» **Given information**:

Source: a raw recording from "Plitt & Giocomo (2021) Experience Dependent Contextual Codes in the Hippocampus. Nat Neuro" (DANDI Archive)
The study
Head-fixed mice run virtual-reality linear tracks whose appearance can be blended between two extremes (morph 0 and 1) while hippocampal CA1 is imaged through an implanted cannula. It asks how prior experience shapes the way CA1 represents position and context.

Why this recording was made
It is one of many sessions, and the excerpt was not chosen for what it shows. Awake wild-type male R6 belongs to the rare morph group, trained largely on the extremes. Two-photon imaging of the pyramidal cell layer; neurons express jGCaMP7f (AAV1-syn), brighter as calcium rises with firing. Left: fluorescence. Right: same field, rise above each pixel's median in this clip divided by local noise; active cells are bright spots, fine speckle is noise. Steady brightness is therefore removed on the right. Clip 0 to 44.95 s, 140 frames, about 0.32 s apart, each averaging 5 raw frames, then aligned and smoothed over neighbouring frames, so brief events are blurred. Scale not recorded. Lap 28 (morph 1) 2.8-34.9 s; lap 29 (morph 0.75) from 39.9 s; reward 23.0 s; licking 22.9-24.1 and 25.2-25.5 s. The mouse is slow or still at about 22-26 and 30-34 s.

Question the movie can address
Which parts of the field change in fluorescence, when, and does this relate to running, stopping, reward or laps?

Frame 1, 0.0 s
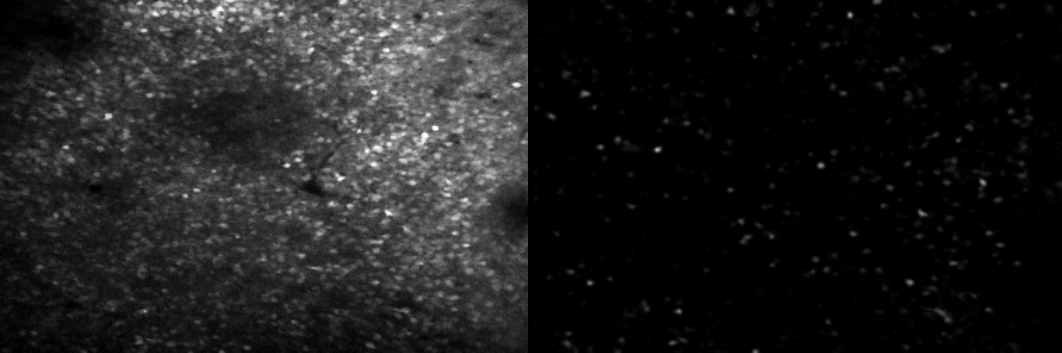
CA1 pyramidal neurons, packed in a thin sheet, fill this field, and jGCaMP7f reports their spiking as calcium enters through voltage-gated channels and is then pumped out, so a somatic signal outlasts its burst: half-decay was about 0.3 s in visual cortex [PMC10060165], but can be longer where indicator or calcium load is high. Dark gaps, including one with a thin branch, are probably blood vessels, which hold no indicator; uneven brightness across the sheet probably reflects expression and depth more than firing. In other CA1 work, inputs from CA3 and entorhinal cortex, shaped by local inhibition, leave most pyramidal cells quiet while a few fire at particular places, and the active set can change between contexts. This mouse learned mainly the two extreme tracks, so a morph 1 lap followed by a morph 0.75 lap touches on how experience governs that change, though two laps cannot settle it.

Lap 28 has not yet begun, yet the network is already active as the mouse runs at nearly 40 cm/s: scattered, soma-sized spots rise above their own medians, most weakly and a few strongly, among many silent neighbours. They form no obvious cluster, as expected if neighbouring cells are driven largely independently. A longer streak low in the close-up could be a neurite or residual tissue motion. One frame cannot separate rising calcium from decaying calcium, nor the faintest spots from noise.

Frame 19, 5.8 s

» **Your objective**:
The answer must be the data above, repeated exactly, with no pictures.

» **Solution below**:
Source: a raw recording from "Plitt & Giocomo (2021) Experience Dependent Contextual Codes in the Hippocampus. Nat Neuro" (DANDI Archive)
The study
Head-fixed mice run virtual-reality linear tracks whose appearance can be blended between two extremes (morph 0 and 1) while hippocampal CA1 is imaged through an implanted cannula. It asks how prior experience shapes the way CA1 represents position and context.

Why this recording was made
It is one of many sessions, and the excerpt was not chosen for what it shows. Awake wild-type male R6 belongs to the rare morph group, trained largely on the extremes. Two-photon imaging of the pyramidal cell layer; neurons express jGCaMP7f (AAV1-syn), brighter as calcium rises with firing. Left: fluorescence. Right: same field, rise above each pixel's median in this clip divided by local noise; active cells are bright spots, fine speckle is noise. Steady brightness is therefore removed on the right. Clip 0 to 44.95 s, 140 frames, about 0.32 s apart, each averaging 5 raw frames, then aligned and smoothed over neighbouring frames, so brief events are blurred. Scale not recorded. Lap 28 (morph 1) 2.8-34.9 s; lap 29 (morph 0.75) from 39.9 s; reward 23.0 s; licking 22.9-24.1 and 25.2-25.5 s. The mouse is slow or still at about 22-26 and 30-34 s.

Question the movie can address
Which parts of the field change in fluorescence, when, and does this relate to running, stopping, reward or laps?

Frame 1, 0.0 s
CA1 pyramidal neurons, packed in a thin sheet, fill this field, and jGCaMP7f reports their spiking as calcium enters through voltage-gated channels and is then pumped out, so a somatic signal outlasts its burst: half-decay was about 0.3 s in visual cortex [PMC10060165], but can be longer where indicator or calcium load is high. Dark gaps, including one with a thin branch, are probably blood vessels, which hold no indicator; uneven brightness across the sheet probably reflects expression and depth more than firing. In other CA1 work, inputs from CA3 and entorhinal cortex, shaped by local inhibition, leave most pyramidal cells quiet while a few fire at particular places, and the active set can change between contexts. This mouse learned mainly the two extreme tracks, so a morph 1 lap followed by a morph 0.75 lap touches on how experience governs that change, though two laps cannot settle it.

Lap 28 has not yet begun, yet the network is already active as the mouse runs at nearly 40 cm/s: scattered, soma-sized spots rise above their own medians, most weakly and a few strongly, among many silent neighbours. They form no obvious cluster, as expected if neighbouring cells are driven largely independently. A longer streak low in the close-up could be a neurite or residual tissue motion. One frame cannot separate rising calcium from decaying calcium, nor the faintest spots from noise.

Frame 19, 5.8 s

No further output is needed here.